Aside from all that, what today’s experience got me thinking was that aside from how we get our meat products, we tear the earth apart in so many other ways. We cut down its forests, destroying the habitat of the animals we don’t eat. We pollute the seas and the earth with plastics, lead, and coal. We destroy the ozone with the by-products of modern life. The theme for the 2013 World Environment Day was “Think. Eat. Save.” Basically, the world wastes 3.3 billion tons of food each year, food that is produced, but not consumed. How many slayings go into just the waste of food? How much coal, water? How many trees are cut down, how much CO2 and Methane are produced, just by the waste? I don’t think we think about it enough. It stands to reason then, that we treat each other equally badly because we have become so removed from our humanity, our humaneness; the living breathing planet we inhabit, and the deepest essence of ourselves in relation to the world that is often just a distant concept.

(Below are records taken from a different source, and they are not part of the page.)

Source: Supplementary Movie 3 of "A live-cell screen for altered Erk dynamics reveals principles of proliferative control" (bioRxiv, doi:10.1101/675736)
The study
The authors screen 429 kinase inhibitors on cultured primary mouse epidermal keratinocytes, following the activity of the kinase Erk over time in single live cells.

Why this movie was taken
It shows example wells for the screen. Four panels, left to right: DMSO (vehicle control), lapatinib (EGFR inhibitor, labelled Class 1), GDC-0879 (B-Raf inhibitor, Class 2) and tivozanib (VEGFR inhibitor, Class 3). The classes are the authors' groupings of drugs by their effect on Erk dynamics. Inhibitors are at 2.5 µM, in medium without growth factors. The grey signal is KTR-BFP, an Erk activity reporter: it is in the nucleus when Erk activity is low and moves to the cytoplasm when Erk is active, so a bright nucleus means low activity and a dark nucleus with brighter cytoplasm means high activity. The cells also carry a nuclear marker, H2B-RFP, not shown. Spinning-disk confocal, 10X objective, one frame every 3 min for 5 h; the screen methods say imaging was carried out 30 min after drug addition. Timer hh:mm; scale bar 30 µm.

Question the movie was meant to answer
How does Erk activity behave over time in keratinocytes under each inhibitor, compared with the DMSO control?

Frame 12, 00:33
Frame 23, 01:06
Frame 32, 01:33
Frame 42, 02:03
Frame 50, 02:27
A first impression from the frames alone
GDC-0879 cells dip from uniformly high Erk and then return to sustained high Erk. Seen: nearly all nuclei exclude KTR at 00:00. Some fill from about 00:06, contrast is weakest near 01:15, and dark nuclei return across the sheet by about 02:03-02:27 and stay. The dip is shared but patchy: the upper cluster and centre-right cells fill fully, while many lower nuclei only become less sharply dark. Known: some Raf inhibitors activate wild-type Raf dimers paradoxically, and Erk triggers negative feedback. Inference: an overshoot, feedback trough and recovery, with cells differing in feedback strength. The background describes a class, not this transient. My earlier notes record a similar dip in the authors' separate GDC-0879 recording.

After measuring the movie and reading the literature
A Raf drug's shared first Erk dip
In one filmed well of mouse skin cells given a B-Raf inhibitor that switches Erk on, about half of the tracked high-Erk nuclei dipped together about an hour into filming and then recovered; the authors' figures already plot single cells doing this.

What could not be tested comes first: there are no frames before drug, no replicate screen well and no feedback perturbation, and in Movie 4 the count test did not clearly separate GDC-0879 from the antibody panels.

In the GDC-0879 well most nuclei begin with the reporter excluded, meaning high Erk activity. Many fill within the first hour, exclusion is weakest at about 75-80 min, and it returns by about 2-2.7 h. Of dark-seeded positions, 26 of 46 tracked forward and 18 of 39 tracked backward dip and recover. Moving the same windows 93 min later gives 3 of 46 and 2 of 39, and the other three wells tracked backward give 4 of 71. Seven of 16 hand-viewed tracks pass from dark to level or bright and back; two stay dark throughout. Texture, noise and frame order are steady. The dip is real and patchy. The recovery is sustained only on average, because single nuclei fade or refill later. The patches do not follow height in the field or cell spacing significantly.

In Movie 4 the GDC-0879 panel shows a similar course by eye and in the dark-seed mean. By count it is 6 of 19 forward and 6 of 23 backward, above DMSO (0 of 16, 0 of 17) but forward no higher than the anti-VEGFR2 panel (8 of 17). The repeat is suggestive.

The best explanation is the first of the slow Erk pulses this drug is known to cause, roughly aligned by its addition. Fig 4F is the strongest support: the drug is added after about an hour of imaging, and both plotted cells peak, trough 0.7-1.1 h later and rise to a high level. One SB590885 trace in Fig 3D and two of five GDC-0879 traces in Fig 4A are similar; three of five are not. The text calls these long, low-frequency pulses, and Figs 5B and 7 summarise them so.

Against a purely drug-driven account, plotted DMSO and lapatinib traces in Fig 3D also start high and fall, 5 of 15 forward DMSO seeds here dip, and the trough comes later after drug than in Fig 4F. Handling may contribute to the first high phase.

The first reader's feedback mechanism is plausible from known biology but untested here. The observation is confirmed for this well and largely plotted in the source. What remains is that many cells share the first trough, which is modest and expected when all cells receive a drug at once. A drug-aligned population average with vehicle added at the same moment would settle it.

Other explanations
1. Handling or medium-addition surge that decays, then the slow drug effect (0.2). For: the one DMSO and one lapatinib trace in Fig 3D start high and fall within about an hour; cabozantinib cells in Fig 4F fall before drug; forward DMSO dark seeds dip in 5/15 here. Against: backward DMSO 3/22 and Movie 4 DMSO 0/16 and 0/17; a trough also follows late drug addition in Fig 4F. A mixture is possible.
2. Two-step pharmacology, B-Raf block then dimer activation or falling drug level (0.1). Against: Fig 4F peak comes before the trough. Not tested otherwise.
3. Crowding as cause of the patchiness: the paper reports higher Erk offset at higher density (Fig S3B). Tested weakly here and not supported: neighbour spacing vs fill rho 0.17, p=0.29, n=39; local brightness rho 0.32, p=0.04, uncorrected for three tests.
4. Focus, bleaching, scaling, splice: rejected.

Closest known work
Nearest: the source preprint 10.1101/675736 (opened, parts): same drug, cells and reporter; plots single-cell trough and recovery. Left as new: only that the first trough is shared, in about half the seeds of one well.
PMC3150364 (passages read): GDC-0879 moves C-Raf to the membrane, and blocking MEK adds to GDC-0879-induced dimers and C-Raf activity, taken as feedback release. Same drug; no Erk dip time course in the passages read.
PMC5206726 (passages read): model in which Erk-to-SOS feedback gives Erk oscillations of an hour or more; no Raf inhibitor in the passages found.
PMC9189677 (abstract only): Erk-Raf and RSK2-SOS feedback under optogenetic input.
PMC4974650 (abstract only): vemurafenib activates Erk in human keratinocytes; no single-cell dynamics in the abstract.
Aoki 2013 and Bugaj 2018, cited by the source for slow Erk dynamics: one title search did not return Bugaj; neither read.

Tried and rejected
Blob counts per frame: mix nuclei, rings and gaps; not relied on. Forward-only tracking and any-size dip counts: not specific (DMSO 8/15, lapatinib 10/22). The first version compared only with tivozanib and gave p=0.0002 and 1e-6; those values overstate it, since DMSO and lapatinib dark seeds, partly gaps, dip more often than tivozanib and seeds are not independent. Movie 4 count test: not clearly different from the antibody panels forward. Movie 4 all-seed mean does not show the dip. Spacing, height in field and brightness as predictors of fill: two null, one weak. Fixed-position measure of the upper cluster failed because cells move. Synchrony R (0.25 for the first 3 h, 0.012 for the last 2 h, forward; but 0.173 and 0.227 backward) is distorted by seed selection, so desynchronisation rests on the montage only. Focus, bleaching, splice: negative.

Literally, like the squealing pig that we castrate, the earth and so many of its beings; human, animal and plant; is crying, dying, traumatically, and we just carry on. So, as a fully engaged person of this time I have decided to look at what I consume in every sense of the word. Because, and this is the real truth – we only have this earth, these animals, these plants, these seas, mountains, forests and deserts, this atmosphere, this life, as long as acknowledge that it is the only one. Planet earth, and how we treat her and that live on her, is not a concept, it is our life, and the lives, or deaths, of our future generations. What will you do?